But I am so glad that they worked out for you and tasted great! I think they do too! Thank you for sharing! XOXO
Lorie says
I have to make cookies for a baby shower and found this recipe. I really loved how easy they were and how they held their shape after baking. Mine also came out dry (also live in high altitude) I put a little sour cream in the dough along with a little orange extract and zest. They really came out awesome. Can’t wait to ice and decorate!
Jessica says
Thank you SO much for sharing the trick of using sour cream, orange extra and zest! That sounds delicious!!! I’m so glad you let us know. XO
TahoeBarb says
Just made these for Valentine’s Day and my family loved them! I did have to add some extra water- they were a little dry. Maybe because I live in a high altitude place (Lake Tahoe). King Arthur Flour has a nice Buttery Vanilla flavoring that I used along with almond extract and it was yummy!
Jessica says
Excellent! I’m glad they ended up turning out for you with the extra water!! That could be it! I’ve made them, along with others who live near me, and we haven’t had that problem. So that’s definitely something to look at! Thank you for letting me know!! XO
Alissa says
I love these cookies! This is my first time ever making sugar cookies. They really hold their shape!
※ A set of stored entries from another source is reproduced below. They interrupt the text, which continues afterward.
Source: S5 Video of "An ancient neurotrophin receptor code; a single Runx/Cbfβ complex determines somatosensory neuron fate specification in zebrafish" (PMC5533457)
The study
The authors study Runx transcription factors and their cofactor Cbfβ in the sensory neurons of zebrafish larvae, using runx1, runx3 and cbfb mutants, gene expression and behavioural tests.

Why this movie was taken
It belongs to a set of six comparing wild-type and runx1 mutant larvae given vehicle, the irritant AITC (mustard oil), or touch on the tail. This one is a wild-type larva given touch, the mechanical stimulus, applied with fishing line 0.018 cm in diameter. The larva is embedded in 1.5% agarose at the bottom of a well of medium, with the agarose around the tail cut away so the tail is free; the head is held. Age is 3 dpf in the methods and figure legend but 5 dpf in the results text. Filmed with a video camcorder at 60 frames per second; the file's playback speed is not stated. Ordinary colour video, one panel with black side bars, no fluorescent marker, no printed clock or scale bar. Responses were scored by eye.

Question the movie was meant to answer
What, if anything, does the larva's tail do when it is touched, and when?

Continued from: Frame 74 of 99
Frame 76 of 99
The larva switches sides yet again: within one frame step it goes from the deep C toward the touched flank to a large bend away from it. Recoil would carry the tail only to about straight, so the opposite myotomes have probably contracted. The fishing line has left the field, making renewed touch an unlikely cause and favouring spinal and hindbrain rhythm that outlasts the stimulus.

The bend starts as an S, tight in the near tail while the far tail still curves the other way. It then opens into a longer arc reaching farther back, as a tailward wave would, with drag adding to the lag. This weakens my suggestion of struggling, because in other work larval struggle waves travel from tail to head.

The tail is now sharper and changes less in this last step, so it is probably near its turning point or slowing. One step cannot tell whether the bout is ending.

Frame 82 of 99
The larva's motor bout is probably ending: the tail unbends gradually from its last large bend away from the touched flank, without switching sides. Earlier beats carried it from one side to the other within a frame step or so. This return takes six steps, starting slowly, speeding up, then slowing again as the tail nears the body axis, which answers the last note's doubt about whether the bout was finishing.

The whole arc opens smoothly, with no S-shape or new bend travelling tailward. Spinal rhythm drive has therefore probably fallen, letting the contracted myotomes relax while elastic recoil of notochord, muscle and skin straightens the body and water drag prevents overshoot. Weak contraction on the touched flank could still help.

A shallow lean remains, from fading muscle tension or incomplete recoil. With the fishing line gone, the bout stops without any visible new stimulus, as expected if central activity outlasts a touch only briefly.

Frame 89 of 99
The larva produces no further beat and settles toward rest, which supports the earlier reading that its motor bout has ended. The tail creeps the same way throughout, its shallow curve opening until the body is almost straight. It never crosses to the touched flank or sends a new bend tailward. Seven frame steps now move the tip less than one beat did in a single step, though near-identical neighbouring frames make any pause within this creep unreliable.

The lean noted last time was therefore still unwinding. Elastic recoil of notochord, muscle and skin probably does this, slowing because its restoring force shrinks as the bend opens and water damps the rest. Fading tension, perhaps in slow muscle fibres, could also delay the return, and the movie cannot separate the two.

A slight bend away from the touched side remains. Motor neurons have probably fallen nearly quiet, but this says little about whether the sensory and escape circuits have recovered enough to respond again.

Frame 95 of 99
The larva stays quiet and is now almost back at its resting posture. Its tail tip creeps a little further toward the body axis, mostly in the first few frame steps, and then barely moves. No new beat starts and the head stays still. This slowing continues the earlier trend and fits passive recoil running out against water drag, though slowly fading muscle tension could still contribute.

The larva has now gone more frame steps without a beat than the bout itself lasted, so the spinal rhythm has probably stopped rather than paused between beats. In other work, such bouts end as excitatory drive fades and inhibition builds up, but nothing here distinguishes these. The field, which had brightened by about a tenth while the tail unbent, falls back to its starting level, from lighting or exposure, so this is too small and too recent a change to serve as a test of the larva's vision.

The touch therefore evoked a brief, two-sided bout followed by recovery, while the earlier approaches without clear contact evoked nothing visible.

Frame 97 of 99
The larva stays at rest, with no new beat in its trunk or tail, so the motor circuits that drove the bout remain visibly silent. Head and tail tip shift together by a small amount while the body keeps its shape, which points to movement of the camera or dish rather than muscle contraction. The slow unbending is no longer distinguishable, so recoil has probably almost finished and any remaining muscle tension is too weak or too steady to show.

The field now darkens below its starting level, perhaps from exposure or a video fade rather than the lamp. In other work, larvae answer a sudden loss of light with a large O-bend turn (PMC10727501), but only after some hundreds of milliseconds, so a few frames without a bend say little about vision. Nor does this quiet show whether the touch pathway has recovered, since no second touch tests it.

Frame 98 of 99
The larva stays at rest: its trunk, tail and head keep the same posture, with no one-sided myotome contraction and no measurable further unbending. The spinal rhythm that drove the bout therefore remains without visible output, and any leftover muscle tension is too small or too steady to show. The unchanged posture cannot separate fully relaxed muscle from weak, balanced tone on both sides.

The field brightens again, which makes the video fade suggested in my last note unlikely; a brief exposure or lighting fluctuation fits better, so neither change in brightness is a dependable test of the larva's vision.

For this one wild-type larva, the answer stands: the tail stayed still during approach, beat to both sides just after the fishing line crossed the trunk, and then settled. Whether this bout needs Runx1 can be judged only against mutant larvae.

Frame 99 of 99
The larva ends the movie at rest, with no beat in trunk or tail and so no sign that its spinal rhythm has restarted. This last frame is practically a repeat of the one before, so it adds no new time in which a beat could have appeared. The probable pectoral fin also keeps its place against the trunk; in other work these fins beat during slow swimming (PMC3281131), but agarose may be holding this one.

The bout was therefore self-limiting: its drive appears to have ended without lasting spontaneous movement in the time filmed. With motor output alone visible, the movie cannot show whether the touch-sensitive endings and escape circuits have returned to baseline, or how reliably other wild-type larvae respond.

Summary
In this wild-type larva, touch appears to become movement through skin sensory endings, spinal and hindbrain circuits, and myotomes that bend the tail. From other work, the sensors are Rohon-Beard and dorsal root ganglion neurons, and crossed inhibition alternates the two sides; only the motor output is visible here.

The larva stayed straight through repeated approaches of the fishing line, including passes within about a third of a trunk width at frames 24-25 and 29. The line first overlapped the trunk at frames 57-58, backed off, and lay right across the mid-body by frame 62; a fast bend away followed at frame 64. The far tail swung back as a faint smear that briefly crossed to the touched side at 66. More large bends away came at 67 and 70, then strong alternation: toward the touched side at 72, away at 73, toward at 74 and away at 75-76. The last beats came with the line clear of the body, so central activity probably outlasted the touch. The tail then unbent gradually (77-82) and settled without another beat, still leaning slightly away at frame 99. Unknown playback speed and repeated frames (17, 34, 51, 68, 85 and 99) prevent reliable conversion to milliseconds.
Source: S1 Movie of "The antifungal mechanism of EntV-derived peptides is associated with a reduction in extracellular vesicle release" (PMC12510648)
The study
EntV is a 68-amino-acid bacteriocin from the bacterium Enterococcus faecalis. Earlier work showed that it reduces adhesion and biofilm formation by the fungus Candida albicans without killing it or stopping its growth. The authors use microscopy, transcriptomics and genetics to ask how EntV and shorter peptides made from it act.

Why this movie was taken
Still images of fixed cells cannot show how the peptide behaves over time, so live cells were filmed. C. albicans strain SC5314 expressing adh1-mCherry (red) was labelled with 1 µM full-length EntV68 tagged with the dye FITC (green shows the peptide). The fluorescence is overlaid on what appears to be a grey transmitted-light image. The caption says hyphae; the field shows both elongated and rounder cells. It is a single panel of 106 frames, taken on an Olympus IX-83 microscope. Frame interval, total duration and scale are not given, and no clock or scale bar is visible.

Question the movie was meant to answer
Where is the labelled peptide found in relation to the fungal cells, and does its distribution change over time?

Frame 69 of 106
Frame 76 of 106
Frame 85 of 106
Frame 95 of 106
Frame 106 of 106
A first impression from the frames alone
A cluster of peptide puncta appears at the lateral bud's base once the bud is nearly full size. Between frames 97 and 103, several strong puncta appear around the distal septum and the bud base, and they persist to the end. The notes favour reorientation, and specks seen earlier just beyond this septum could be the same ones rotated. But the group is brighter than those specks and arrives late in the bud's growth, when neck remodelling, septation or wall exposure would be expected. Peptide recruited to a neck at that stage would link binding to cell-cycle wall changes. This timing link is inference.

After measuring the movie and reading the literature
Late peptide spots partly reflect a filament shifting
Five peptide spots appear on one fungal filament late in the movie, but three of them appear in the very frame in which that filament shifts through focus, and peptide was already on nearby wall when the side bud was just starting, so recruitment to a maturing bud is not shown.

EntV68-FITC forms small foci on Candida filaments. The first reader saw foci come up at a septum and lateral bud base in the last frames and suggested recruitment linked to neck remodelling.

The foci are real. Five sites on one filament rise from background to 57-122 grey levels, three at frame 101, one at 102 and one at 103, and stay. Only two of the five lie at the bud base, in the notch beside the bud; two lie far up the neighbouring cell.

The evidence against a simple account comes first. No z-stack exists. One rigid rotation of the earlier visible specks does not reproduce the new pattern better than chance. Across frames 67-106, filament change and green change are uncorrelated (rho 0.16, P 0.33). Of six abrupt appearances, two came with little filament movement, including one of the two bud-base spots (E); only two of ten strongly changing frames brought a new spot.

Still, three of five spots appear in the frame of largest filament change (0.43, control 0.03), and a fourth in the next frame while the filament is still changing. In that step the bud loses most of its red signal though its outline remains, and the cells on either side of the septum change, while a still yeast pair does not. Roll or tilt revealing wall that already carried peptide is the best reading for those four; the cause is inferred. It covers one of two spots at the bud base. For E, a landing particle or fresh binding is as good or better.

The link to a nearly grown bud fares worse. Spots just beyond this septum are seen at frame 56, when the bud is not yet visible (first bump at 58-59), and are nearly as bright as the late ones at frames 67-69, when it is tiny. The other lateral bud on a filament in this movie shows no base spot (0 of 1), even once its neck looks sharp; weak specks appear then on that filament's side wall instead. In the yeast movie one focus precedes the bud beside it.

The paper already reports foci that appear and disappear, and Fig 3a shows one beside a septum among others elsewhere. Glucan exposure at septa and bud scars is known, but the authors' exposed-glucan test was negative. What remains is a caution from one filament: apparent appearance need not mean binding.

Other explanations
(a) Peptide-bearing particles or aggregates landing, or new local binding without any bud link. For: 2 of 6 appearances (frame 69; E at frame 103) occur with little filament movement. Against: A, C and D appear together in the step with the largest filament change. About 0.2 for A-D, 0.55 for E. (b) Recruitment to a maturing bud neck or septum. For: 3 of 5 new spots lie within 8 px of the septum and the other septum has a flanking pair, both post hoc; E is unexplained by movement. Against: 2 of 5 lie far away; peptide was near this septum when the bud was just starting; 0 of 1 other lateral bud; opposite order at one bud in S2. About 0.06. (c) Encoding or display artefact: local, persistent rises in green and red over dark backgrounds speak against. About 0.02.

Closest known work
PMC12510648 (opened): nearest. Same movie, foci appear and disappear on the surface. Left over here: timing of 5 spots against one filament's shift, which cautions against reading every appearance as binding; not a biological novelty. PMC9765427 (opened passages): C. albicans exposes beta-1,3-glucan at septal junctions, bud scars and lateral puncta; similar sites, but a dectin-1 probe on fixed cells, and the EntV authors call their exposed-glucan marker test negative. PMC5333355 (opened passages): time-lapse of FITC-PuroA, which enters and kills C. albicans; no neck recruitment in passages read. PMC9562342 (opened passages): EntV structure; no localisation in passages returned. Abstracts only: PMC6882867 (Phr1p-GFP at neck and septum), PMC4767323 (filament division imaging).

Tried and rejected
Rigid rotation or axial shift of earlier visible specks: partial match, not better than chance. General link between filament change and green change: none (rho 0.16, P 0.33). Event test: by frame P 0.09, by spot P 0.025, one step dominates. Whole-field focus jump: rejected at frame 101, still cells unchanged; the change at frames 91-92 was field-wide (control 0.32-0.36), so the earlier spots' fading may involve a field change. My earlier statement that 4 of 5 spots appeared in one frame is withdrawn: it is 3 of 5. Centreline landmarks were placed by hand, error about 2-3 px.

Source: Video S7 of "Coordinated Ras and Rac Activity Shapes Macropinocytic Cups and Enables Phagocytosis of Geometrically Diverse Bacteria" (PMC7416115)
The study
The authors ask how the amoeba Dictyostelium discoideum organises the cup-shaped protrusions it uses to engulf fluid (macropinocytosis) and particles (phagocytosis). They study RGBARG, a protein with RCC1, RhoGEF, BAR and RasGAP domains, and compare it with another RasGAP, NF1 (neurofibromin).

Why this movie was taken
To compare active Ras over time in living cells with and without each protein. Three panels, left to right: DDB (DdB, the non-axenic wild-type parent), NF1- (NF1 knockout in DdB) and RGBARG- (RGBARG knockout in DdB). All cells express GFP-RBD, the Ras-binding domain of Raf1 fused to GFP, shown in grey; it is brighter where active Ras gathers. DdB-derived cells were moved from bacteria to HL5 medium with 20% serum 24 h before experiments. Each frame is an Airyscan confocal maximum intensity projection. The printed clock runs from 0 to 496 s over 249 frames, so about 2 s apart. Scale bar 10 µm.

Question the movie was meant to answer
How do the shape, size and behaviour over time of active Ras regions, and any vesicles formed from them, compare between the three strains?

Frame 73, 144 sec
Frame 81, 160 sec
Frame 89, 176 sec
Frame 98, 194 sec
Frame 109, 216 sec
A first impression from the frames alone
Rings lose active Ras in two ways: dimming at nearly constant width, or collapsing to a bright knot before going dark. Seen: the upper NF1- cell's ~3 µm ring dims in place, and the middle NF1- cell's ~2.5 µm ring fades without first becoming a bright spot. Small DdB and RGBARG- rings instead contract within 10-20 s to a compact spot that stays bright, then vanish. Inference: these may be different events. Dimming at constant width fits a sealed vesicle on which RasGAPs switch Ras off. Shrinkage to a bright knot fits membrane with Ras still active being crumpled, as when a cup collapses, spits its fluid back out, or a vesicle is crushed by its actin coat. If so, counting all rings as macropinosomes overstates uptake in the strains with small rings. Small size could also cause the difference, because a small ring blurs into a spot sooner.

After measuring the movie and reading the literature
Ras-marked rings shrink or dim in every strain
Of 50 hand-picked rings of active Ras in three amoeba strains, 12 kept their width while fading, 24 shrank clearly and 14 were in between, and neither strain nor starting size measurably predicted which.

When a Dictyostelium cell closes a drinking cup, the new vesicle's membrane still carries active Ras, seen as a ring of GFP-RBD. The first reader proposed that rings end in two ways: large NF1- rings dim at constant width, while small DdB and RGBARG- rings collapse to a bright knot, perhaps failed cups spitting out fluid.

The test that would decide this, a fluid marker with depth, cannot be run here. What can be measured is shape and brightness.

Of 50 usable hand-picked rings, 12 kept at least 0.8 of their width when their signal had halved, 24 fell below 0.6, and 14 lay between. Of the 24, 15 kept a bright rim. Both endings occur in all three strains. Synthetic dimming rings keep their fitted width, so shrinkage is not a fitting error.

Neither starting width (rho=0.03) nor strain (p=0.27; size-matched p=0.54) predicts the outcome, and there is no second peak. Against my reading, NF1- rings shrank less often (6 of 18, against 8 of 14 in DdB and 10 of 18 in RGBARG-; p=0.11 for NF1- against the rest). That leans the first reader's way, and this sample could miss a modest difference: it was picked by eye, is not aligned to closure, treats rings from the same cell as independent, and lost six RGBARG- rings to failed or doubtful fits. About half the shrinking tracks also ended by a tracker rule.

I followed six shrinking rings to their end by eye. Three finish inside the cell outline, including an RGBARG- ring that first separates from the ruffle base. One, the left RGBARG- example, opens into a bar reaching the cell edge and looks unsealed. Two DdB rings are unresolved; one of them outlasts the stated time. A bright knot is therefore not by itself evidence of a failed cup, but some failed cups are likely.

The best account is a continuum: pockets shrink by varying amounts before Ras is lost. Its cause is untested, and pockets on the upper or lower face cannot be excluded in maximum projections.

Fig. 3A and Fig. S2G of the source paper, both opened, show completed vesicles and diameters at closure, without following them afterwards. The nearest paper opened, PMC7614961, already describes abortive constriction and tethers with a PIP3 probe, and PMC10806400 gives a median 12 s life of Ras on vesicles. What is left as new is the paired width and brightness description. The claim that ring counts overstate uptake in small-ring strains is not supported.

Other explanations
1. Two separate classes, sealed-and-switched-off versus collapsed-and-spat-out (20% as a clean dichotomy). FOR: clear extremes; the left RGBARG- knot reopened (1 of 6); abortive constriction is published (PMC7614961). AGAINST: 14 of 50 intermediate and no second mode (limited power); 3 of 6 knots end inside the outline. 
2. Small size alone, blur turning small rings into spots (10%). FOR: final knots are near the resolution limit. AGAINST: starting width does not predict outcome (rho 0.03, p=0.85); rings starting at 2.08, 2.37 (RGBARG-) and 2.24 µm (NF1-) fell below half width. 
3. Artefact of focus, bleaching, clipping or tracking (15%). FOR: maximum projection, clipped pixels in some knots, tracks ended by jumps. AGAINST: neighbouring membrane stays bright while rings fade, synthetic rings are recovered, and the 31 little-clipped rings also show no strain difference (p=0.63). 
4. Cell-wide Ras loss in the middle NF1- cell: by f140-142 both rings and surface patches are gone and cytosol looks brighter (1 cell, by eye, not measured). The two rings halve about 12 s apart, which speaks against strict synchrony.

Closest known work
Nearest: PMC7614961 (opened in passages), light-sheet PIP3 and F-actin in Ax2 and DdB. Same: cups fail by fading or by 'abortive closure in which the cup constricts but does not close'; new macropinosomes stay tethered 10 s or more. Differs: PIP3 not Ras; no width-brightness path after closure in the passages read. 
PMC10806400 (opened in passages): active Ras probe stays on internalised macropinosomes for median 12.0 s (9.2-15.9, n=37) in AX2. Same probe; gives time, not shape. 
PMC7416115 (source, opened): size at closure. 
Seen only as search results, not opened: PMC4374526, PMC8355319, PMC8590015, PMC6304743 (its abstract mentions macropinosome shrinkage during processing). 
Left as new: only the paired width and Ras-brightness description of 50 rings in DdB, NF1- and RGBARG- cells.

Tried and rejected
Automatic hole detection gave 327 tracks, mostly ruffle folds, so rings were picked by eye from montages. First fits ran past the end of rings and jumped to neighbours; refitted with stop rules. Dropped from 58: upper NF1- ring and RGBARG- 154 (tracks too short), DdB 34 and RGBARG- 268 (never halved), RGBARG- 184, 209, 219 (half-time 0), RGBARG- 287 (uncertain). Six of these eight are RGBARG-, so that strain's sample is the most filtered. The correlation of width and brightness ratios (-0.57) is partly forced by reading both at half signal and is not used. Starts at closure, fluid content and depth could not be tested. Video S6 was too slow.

I’m going to try the emulsions next time for extra flavor. The batter was dry and crumbly at first, I think I over mixed it? I added a little but if milk and that really did the trick. Tomorrow,I tackle royal icing….. Have a wonderful day!
Jessica says
Awww yay! I’m so glad that they turned out for you at the end!! So so happy to hear that. Thank you for coming by and dropping a note!
Katie Soukup says
I found this dough needed to be chilled. I could not work with it at all until after I chilled it. The cookies were tasty and held up well to decorating.
Jessica says
Oh good, I’m so glad that they ended up working out for you. It’s good to know that you had to chill them to work with them too! I haven’t had that problem yet, but good to know that it helps if need be! Thank you!!
Mindy Thornlow says
Hi Jessica
I have just made this cookie dough but I found the dough really dry and hard to work with. I don’t use white sugar but tourmaline sugar.
Any suggestions on how to make it easier to work with.
I’m not a beginner in the baking area but this is my first from scratch sugar cookie….
Thanks in advance
Mindy
Jessica says
Hi Mindy! Thank you for dropping a comment! I’m sorry they turned out dry and hard to work with! I’m not sure what may have caused that. I’ve never used tourmaline sugar… but not sure if that would make a difference or not. I’ve made them multiple times, and they’ve turned out just fine, so I’m not sure what to suggest to change! But if I find out, I’ll be sure to let you know!
Terry Freeman says
I have to say that these cookies rolled out really well. However they didn’t brown around the edges and they don’t have much of a flavor. Not sure I’ll make again.
Jessica says
Aw well I’m sorry they didn’t turn out like you had hoped. Thanks for letting us know what you thought!
Jaqki Guerrero says
do you need almond extract
Jessica says
Hi Jaqki! I’m sure you can do without it… it just may not have the same flavor as it would with it. But I wouldn’t think it would mess up the cookies from baking correctly!
Jaqki Guerrero says
Thank You! So yes it is February but the cookies came our great! Everyone loved them!
Jessica says
Yay!!! I’m so glad they did!! Thanks for letting me know! XO
Kerri says
Do I frost then before or after freezing?
Jessica says
Hi Kerri! I wouldn’t frost before freezing. I’ve never tried it… but afraid that it could sweat too bad during thawing! 🙂
tahnee says
Great, Now I have to try these….Lol! totally counts as “preparing meals for baby,” though right!? Can’t wait to test this out! does freezing the dough change anything about the texture?
Jessica says
Haha!!! You crack me up! You know, I haven’t frozen just the dough. I usually freeze them after I’ve already baked them! I hope that helps!